There are three main applications for RGAs at CERN: commissioning of UHV/XHV systems in the laboratory’s particle accelerators and detectors – monitoring of possible contamination or leaks, for example, between experimental runs of the LHC; pass/fail acceptance testing of vacuum components and subsystems – collimators, magnets, pumps and the like – prior to deployment in the accelerators and detectors; and a range of offline R&D activities, including low-temperature UHV/XHV characterization and desorption studies of advanced engineering materials.
“What we appreciate from Hiden is their responsiveness – we always get a quick answer on any after-sales issues regarding hardware or software,” explains Sophie Meunier, senior vacuum engineer with responsibility for RGA technologies at CERN. “They know their products inside out,” she adds, “because they handle all aspects of the manufacturing and software development in-house.”
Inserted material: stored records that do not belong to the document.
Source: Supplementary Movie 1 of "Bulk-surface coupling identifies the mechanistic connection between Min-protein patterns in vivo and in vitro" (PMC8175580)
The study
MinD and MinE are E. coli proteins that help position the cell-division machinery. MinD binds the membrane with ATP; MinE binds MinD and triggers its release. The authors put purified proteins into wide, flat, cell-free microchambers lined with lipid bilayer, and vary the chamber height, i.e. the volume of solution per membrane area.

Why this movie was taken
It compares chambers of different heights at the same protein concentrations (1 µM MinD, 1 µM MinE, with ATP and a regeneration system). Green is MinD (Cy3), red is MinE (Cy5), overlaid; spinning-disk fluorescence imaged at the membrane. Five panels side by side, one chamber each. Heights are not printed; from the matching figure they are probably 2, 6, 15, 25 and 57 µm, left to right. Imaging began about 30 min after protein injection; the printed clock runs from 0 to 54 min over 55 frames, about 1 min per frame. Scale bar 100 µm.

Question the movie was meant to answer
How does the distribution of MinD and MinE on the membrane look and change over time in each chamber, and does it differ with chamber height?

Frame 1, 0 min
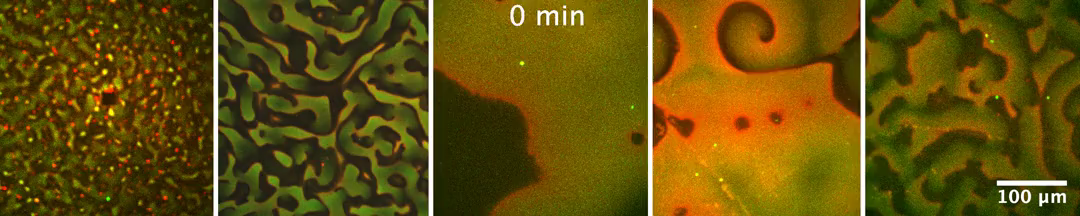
MinD and MinE are building membrane patterns out of a chemical cycle that ATP keeps running. MinD-ATP binds the bilayer and recruits more MinD, as well as MinE. MinE stimulates MinD's ATPase, so MinD drops off and must exchange its nucleotide in solution before rebinding. In E. coli this cycle sweeps MinD from pole to pole. Here the solution is the reservoir: a taller chamber holds more protein per membrane area and lets concentration differences build up away from the surface, so varying height tests how bulk and membrane are coupled.

About 30 minutes after injection, every chamber already has an uneven protein distribution. In the shallowest, MinD and MinE form small, crowded patches and puncta. In the next, MinD-rich domains interlace with depleted membrane, and MinE is concentrated along their borders. In the middle chamber both proteins cover most of the membrane around a large bare region, whose rim is MinE-rich, probably where MinE outcompetes MinD rebinding. The fourth has a spiral and small holes in a broad covered area; the tallest has branching bands with MinE-rich edges. The spiral suggests a rotating wave, but one frame cannot show which patterns travel and which stand still.

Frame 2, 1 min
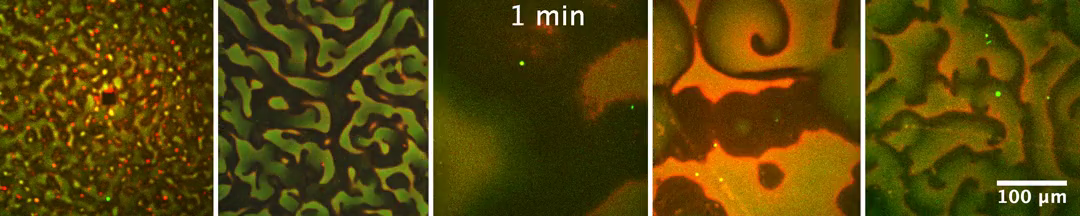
The MinD-MinE cycle is switching whole stretches of membrane between bound and released states within a minute. In the fourth chamber, the small holes have grown and merged into one cleared zone, their MinE-rich edges advancing roughly 35 µm, or about 0.6 µm/s. These edges are therefore travelling release fronts, where MinE probably accumulates on the remaining MinD and strips it off. A faint MinD patch is already returning at an original hole's centre: the membrane that emptied first reloads first, as expected for an outward-spreading wave. The spiral persists, but one-minute sampling cannot give its rotation rate.

The middle chamber has nearly inverted. The formerly covered membrane is mostly empty except for MinE-rich remnants, while diffuse MinD is loading onto part of the area that was bare, so that region was a passing phase. The tallest chamber inverted too: about three quarters of its membrane exchanged band for gap. In the second, about half did. Only the shallowest stayed close to its first pattern, so its cycle is either much slower or static.

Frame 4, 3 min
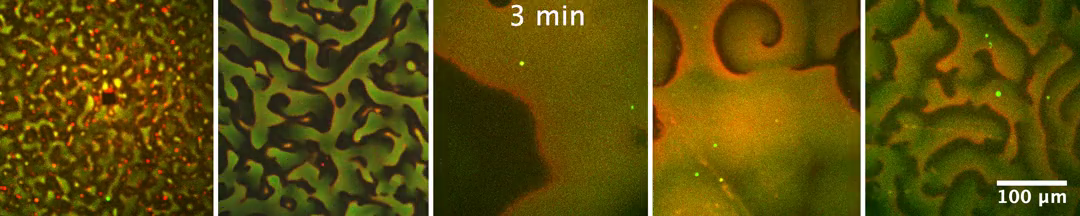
The MinD-MinE cycle has refilled the membrane it emptied, and the order of binding is now visible. In the fourth chamber, the faint MinD patch spread into a diffuse MinD-rich layer by 2 min, and by 3 min its MinE share had risen, strongest where loading began. This fits MinD-ATP binding first and MinE joining it. The lower hole meanwhile expanded until only MinE-rich remnants were left, then also reloaded from its centre, so each site lags according to when it cleared.

In the middle chamber, MinD loading swept across with a diffuse edge, and a sharp, MinE-rich release front followed, covering about 90 µm in the last minute (roughly 1.5 µm/s if it is the same front). By 3 min the front again stands almost where it stood at 0, so one round takes about 3 minutes. Loading is probably gradual because MinD arrives from the bulk, whereas release is abrupt because accumulated MinE strips MinD cooperatively.

The spiral's core has persisted. The second chamber's domains largely inverted between 0 and 2 min, emptying where they had been bound and loading in the old gaps, so they oscillate too. Bands and gaps keep exchanging in the tallest; the shallowest changes slowly.

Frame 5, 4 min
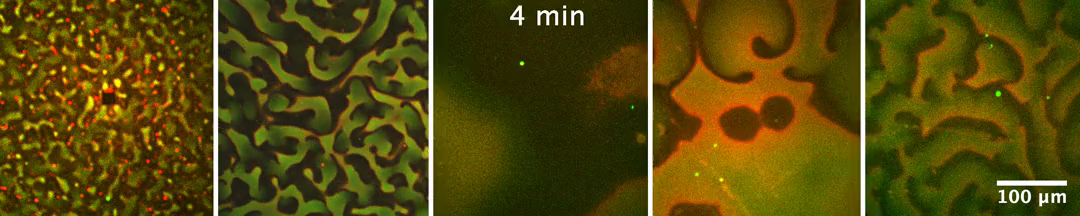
The MinD-MinE cycle has entered another release phase, and in the fourth chamber MinE enrichment preceded clearing. Two rounded bare patches, each roughly 50 µm across, have opened and are touching where MinE's share was highest a minute ago, while surrounding membrane stays loaded. The first area to reload is thus among the first to empty again, about 4 minutes after the earlier holes. This suggests a local oscillation, MinE probably building up until release outruns MinD rebinding; one return is too little to fix a period.

In the middle chamber, release has swept almost the whole field, leaving shrinking MinE-rich islands, one apparently closed in from several sides. MinD is already returning as a diffuse patch within the area bare at 3 min, so neighbouring membrane cycles out of phase.

The spiral arm has shifted around a persistent core, supporting a rotating wave. The second chamber's domains have come back close to their arrangement at 0 min after inverting in between, a round of about 4 minutes at the same sites. The tallest chamber's bands again moved into former gaps within the minute, while the shallowest's small patches have changed only a little.

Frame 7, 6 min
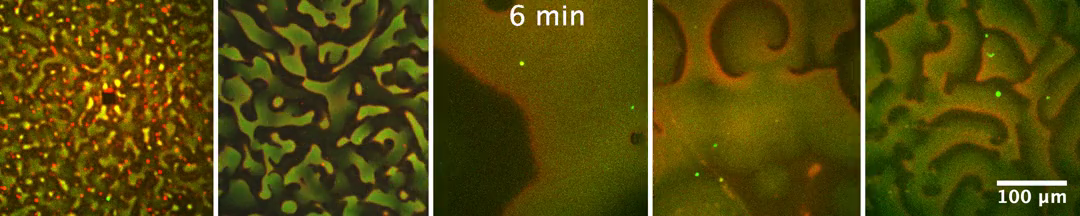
The MinD-MinE cycle has completed another release and reload in the fourth chamber, again in the order each site emptied. By 5 min the paired holes had merged into a broad cleared zone, with two faint MinD patches at the original hole centres; by 6 min that zone was loaded with both proteins. A separate hole opened lower down at 5 min, ahead of the main front, and a MinD patch now marks its centre too. Membrane can therefore start release locally, without waiting for a front.

In the middle chamber, a diffuse MinD-rich layer spread from the patch seen at 4 min, with a MinE-rich release front behind it. That front moved roughly 85–105 µm from 5 to 6 min, supporting a speed near 1.5 µm/s, and it again stands where fronts stood at 0 and 3 min: a regular 3-minute round.

The spiral core persists. The second chamber's domains have inverted again since 4 min, emptying and reloading out of phase with their neighbours. In the tallest, most bands and gaps still change places each minute, so its waves travel a large part of a wavelength between frames. The shallowest changes slowly.

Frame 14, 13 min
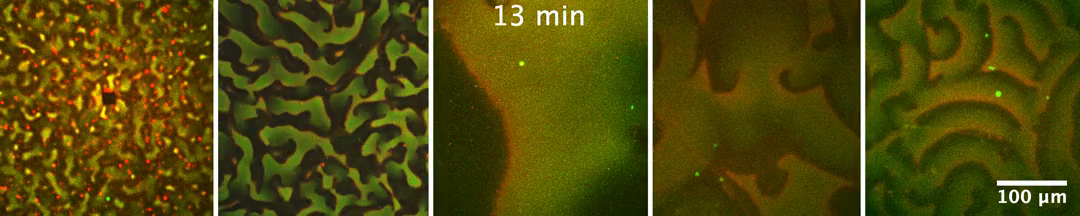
The MinD-MinE cycle has settled into repeating rhythms, but the middle chamber is already slowing. Its release fronts cross the central membrane near 6, 9.5 and 13 min, so the 3-minute round has stretched to almost 4. Each starts on the same side: a diffuse MinD layer spreads from there, MinE joins, and a sharp MinE-rich release front follows. That side probably acts as a pacemaker, or the waves arrive from outside the field.

In the fourth chamber, holes reopened at 8 and 12 min, following those at 0 and 4: a round of just under 4 minutes beside spirals that return about every 3. Its signal has nearly halved since the start, MinE's more than MinD's; bleaching and protein loss would look alike.

The tallest chamber now has nested arcs about 46 µm apart. Their one-sided MinE rims, which trail in the middle chamber's waves, imply arcs moving outward, about 0.6 wavelength per frame: roughly 28 µm per minute (0.5 µm/s) and 1.6 minutes per round, if no whole wavelength is skipped. The second's domains still return every 4 minutes. In the shallowest, most patches and gaps exchanged places over 8 minutes, so that pattern oscillates too; only the MinE-rich puncta stay put.

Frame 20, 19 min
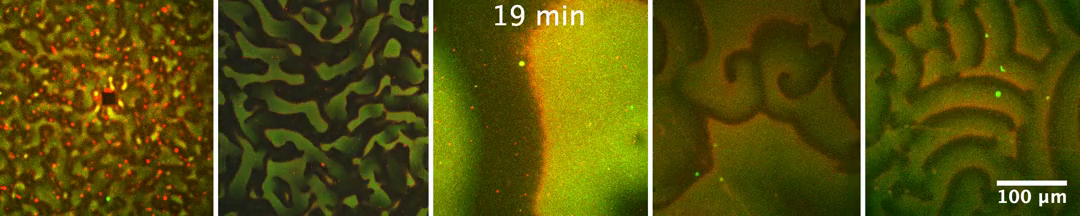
In the middle chamber, the MinD-MinE cycle has slowed further as its bound layer brightens. Release fronts occupy nearly the same central position at 14 and 19 min, so this round took about 5 minutes. The latest front advances only about 40 µm per minute (roughly 0.7 µm/s). The order is unchanged: a diffuse MinD edge leads, MinE joins, and a MinE-rich rim ends the bound phase. MinD signal on bound membrane is about 1.7 times that at 13 min, and MinE's share has fallen, which could delay release. Cleared membrane brightens too, so focus or illumination may contribute. At 15 min a hole opened ahead of the front, with MinD already returning inside, at the same spot as at 0, 6 and 10 min; a fixed surface feature there probably starts release early.

In the fourth chamber, paired spirals with opposite curl persist, and their fronts meet in cusps, as expected where refractory waves cancel. The tallest chamber keeps its nested arcs while individual waves pass through. The second's domains still invert and return, now about every 5 minutes, but are dimmer. The shallowest's patches have again largely exchanged with the gaps over about 8 minutes.

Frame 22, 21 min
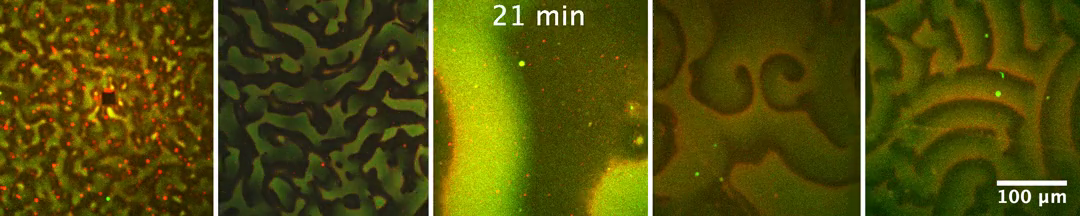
In the middle chamber, the MinD-MinE cycle is finishing one release while the next bound layer advances behind it. The release front moved about 50 µm by 20 min and became ragged, then by 21 min the upper membrane had cleared across roughly 100 µm. That is too far for the earlier 0.7 µm/s, so the membrane probably reached its release threshold over a wide area almost together, aided by the hole reopening at its fixed spot, rather than being stripped only from the edge. The lower corner, which loaded last, stays bound longest.

Opposite it, the MinD-led loading edge advances about 40 µm per minute. MinE catches up behind it, and a new MinE-rich release rim has already entered, making the bound layer a travelling band.

In the fourth chamber, the spirals are now almost mirror images around persistent cores, close to their positions at 18 min, so one turn takes about 3 minutes. The tallest keeps its arc arrangement, but its bands still move more than half a wavelength between frames. The second's domains have mostly inverted since 19 min. The shallowest's patches reshape only gradually, as its slow oscillation predicts over two minutes.

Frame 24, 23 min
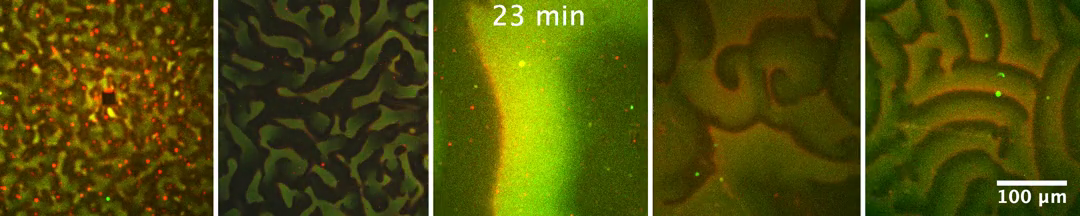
The middle chamber's MinD-MinE cycle now runs as a travelling pulse. The diffuse MinD loading edge and the sharp MinE-rich release rim each advance about 35 µm per minute (roughly 0.6 µm/s), so the bound layer stays about 100 µm wide. At that speed, a given patch of membrane holds MinD for about 3 minutes before MinE clears it. MinE's share still rises from front to rear, so the bound time is probably set by how long MinE takes to reach its release threshold.

The corner remnant shrank by 22 min and had gone by 23, its protein returning to solution. Meanwhile, diffuse MinD is loading in the opposite upper corner, ahead of the main band. Local rebinding from the bulk could explain this, but a wave entering from outside the field could too.

In the fourth chamber, both spiral cores persist, but their arms have lost their mirror symmetry as fronts meet and reconnect. The second chamber's domains keep emptying and refilling while they dim. The tallest keeps its arc arrangement as waves run through it, and the shallowest's patches drift slowly around fixed MinE-rich puncta.

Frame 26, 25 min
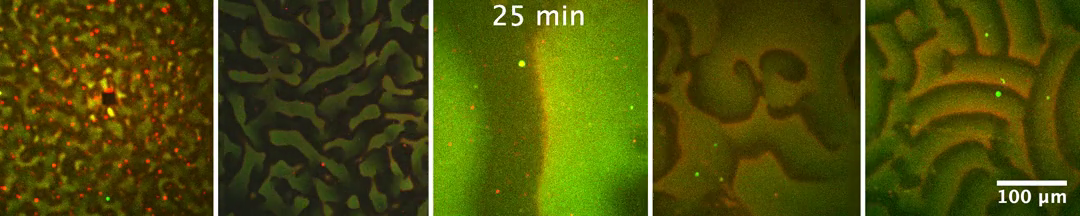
The MinD-MinE cycle in the middle chamber has shifted towards loading membrane faster than it clears it. The MinE-rich release rim keeps moving at about 30 µm per minute (roughly 0.5 µm/s), but by 24 min MinD had filled almost all the bare membrane ahead, leaving only a lower corner, which had loaded by 25. The bound layer has therefore widened past 130 µm, so a pulse of constant width is too simple. The corner patch seen at 23 min joined the main band, which points to MinD rebinding from solution over a wide area, possibly with an incoming wave. The layer is now more uniform and less bright, perhaps because a limited protein pool is spread over more membrane.

Behind the rim, a new MinD-led layer entered at 24 min and follows across a gap of about 100 µm, so cleared membrane reloads within roughly 3 minutes.

In the fourth chamber, the two spiral cores persist as their arms reconnect, while a release front below has eroded a bound domain by about 15–20 µm per minute. In the tallest, outward waves keep replacing bands with gaps each minute. The second's domains still invert, now taking nearly 6 minutes to return, and the shallowest's patches are dimming.

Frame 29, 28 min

That forensic product know-how and attention to detail proved to be essential in addressing CERN’s stringent outgassing requirements for its UHV/XHV systems – and in particular the hydrogen outgassing rate of the RGA ion source (which must be less than 1×10−8 mbar·l/s two hours after switch-on). “The outgassing rate of the ion source is a critical success factor in RGAs destined for UHV/XHV applications,” explains Meunier. “In simple terms, we want to measure the partial pressure of our UHV/XHV systems – not the outgassing of the RGA ion source.”
Achieving this figure of merit – and delivering an ion-source solution that meets CERN’s RGA specifications for the long term – was very much a collaborative endeavour between customer and vendor. The joint testing and optimization effort addressed the ion-source components, enhanced source geometries and evaluation of materials compatible with vacuum-firing to 900 °C. All of which ultimately enabled Hiden to implement its own custom manufacturing set-up, pretreating RGAs with specialist cleaning, vacuum-firing and bakeout procedures prior to deployment at CERN.
That customer-centric approach also informs Hiden’s software development. Consider the RGA user interface and data visualization. Meunier and her colleagues at CERN have a requirement for the laboratory’s RGAs to provide a read-out of ion current as the primary measurand (rather than pressure, which requires a conversion factor). “When we asked, Hiden delivered, incorporating our request into the latest version of its RGA software MASsoft Professional,” Meunier notes. What’s more, MASsoft provides additional flexibility for big-science end-users by allowing instrument control via USB 2.0, RS232 or Ethernet data protocols.
Hardware and software innovation notwithstanding, Hiden’s RGAs must also measure up against another unforgiving benchmark – reliability – if they are to enable big-science facilities to minimize vacuum downtime and ultimately reduce their operating costs. “Reliability and longevity are non-negotiable,” Hatton concludes. “That’s why, as well as a three-year warranty, all our products are supported by a lifetime application support guarantee. Worth noting also that we continue to support the first instruments that we manufactured over 35 years ago.”
Small details, it seems, really do go a long way in big science.